──────── Information given ────────

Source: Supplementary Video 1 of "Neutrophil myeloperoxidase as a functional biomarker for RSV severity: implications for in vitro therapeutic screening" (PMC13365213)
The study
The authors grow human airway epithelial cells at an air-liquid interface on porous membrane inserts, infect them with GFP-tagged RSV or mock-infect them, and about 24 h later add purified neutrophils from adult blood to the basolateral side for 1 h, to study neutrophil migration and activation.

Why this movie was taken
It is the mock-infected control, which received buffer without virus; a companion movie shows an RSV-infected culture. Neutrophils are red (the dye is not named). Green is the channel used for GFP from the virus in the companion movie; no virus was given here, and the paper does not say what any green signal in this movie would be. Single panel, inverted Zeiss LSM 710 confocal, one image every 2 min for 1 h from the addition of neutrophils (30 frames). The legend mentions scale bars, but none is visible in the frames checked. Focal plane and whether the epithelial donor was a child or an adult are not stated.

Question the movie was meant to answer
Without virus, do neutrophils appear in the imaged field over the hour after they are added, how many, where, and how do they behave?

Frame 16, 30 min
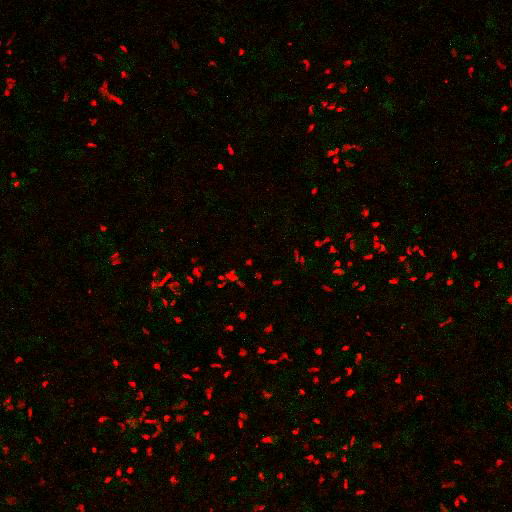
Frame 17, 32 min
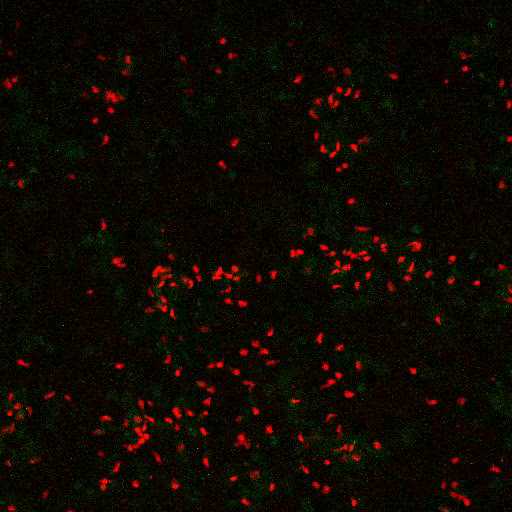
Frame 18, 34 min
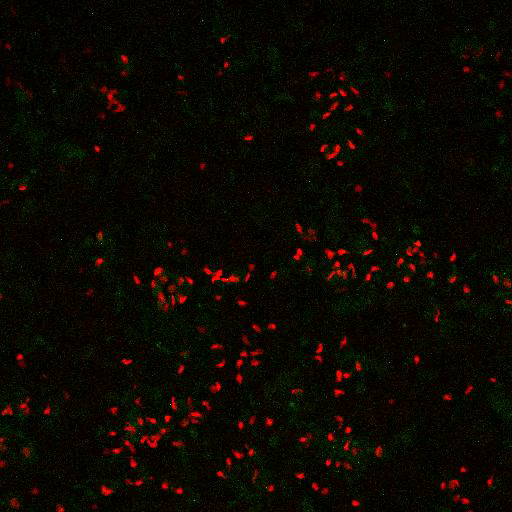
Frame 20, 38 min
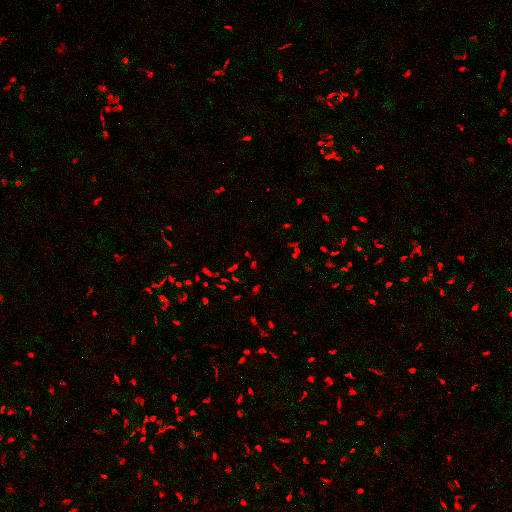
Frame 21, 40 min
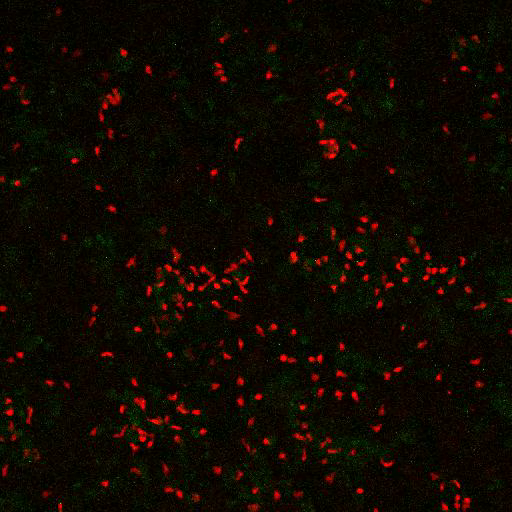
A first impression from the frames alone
One loose neutrophil column resolves into two lasting gathering sites on uninfected epithelium. Seen: a loose column at 28-30 min becomes an open oval at 32-34 min, then splits into two compact groups by 36-38 min. Both keep their places to 58 min while alternating between clump, ring and rosette, unlike most groups elsewhere. Inference: each site has a small anchor, such as favoured pores, an adhesive spot, a weak junction, a dying epithelial cell or a local chemoattractant source. Members seem to rearrange while the place stays fixed, which points to the site more than to a stuck aggregate. Known from related work cited in the notes: neutrophils can cluster basally before breaching airway epithelium as groups. These could be baseline entry sites that exist without virus, but crossing is not shown.

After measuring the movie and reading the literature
Neutrophils gather at fixed spots on uninfected epithelium
In one movie of virus-free airway epithelium, neutrophils gather into two small clusters, one a lasting hollow ring, that keep their places for about 20 minutes in an area already slightly brighter in the green channel before neutrophils arrived; why they gather there is untested.

What is missing comes first: there is one mock movie, no depth information, no bare insert and no stain for pores, junctions or dying cells. Cause and crossing are therefore untested.

Neutrophils added beneath this virus-free epithelium do not spread evenly. Right of centre in the sparse upper field, cells build up, form an open oval at 32-34 min, and by 36-38 min occupy two compact groups that stay until 58 min. Each holds about four to seven cells, and both centres wander only a few pixels. They are the two most persistently occupied places in the movie, above chance at the same local density and above green-weighted placement. Drift, saturation and repeated frames do not explain them.

The first reading needs correcting. Upper and lower accumulations were already distinct near 22-24 min, and the middle then thinned. The upper site is a nearly static ring around an unlabelled core; only the lower clearly changes outline while staying put. Seven hotspots here and eleven in the RSV movie exceed their nulls, so lasting groups are not special to these sites or to absence of virus.

A clue to cause comes from the faint green signal present before neutrophils arrived. Late occupancy rises about eight-fold from the dimmest to the brightest green tenth, or four-fold after correcting broad illumination. The link exceeds shifted controls, holds with the first frame only and without the hotspots. Six of seven hotspots lie in the brightest fifth. Yet only five of 85 bright green peaks have a hotspot nearby, one quadrant is marginal, and the patch middle is fairly bright but sparse. In the RSV movie the link is absent over the whole frame, where viral GFP dominates, and weak outside GFP, with four of eight hotspots in the brightest fifth. Green is thus at most a bias in this culture, and may report cell type, thickness or height. Neutrophil brightness and sharpness argue against a simple focus effect. Swarming around an unlabelled cell remains a serious rival, although no red cell at either core was seen to fade beforehand.

The source paper prints a 36-min still containing both groups; the passages and figures read do not discuss them. The nearest paper, PMC11334017, reports clustering from 10-20 min, mentions clusters on mock cultures, and ties one RSV cluster to a dying neutrophil. Other work shows patchy groups breaching epithelia under chemoattractant or bacterial drive. What remains new is modest: place-holding clusters on mock tissue, associated with a prior tissue signal in one movie.

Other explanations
1. Self-organised swarm around a dying neutrophil or other unlabelled cell, placed by chance (25%). For: PMC11334017 reports a neutrophil losing viability stain before clustering on RSV-infected epithelium; the upper ring has an unlabelled core; few bright patches become hotspots. Against: no stationary red cell occupies either core and fades beforehand; core signal is background-like through frames 9-15 or so, then rises as cells arrive. A dying unlabelled cell or an event between 2-min frames is not excluded.

2. Uneven tissue height or one focal plane selecting what is seen (15%). For: green and red may both be stronger where the plane cuts the cells. Against: neutrophils in dim and bright areas have similar peak brightness (141-164) and edge sharpness (0.32-0.34) in late frames, and drift is small. Cells pooling in hollows or against domes overlaps the main explanation and is untested.

3. A few stuck cells (5% for both sites; about 40% as a description of the upper ring). For: the upper ring is nearly static. Against: numbers build up over 20 min and the lower site rearranges.

4. Compression, drift, repeated frames: not the cause. Red-to-green bleed: excluded for the green link, which holds with frame 1 only.

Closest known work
Nearest: PMC11334017 (opened), a closely related airway epithelial RSV model. Same: clustering about 10-20 min after addition; one caption mentions adherence in clusters to mock- and RSV-infected cells. Differs: clustering time course and dying-neutrophil origin are for RSV; mock spacing observed 119 vs expected 169 um. Its introduction says clustering was not seen in uninfected cells earlier. No fixed-site or pre-existing tissue-pattern test in the passages read. Left as new: place-holding clusters on mock tissue and their link to a prior green pattern.

PMC5377939 (opened): neutrophils cross T84 gut epithelium in discrete, uneven clusters, following each other at distinct areas. Differs: fMLP gradient, negligible migration without it.

PMC5557980 (opened): inverted airway ALI cultures; basal clustering, then breach as aggregates. Differs: fMLP or P. aeruginosa drive.

PMC7406857 (opened): adherent clusters on RSV-infected airway cells, fewer and smaller with an LFA-1 inhibitor.

PMC10503216 (endothelial hotspots) and PMC7372224 (swarming): search abstracts only.

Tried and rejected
- Drift, saturation, repeated frames: rejected.
- Chance overlap of moving cells: rejected by three nulls.
- Green link caused by bleed-through or by the hotspots alone: rejected.
- Simple defocus of neutrophils in dim-green areas: not supported.
- A visible red cell at the core that later fades: none found at 2 of 2 sites.
- Green as sufficient predictor of a site: rejected, 5 of 85 peaks.
- Green link as a general rule: not established, weak in the RSV movie.
- Sites being unique: rejected, 7 hotspots.
- Late green in the ring core: not used, possible colour contamination.
- Cell exchange: not measured; nearest matches for isolated cells have a median of 9.5 px per frame against 18.5 by chance, too ambiguous in clusters.

────────

## Work task
Nothing but a number should be given: how many lines of the material contain "adult".

## Result for this exercise
2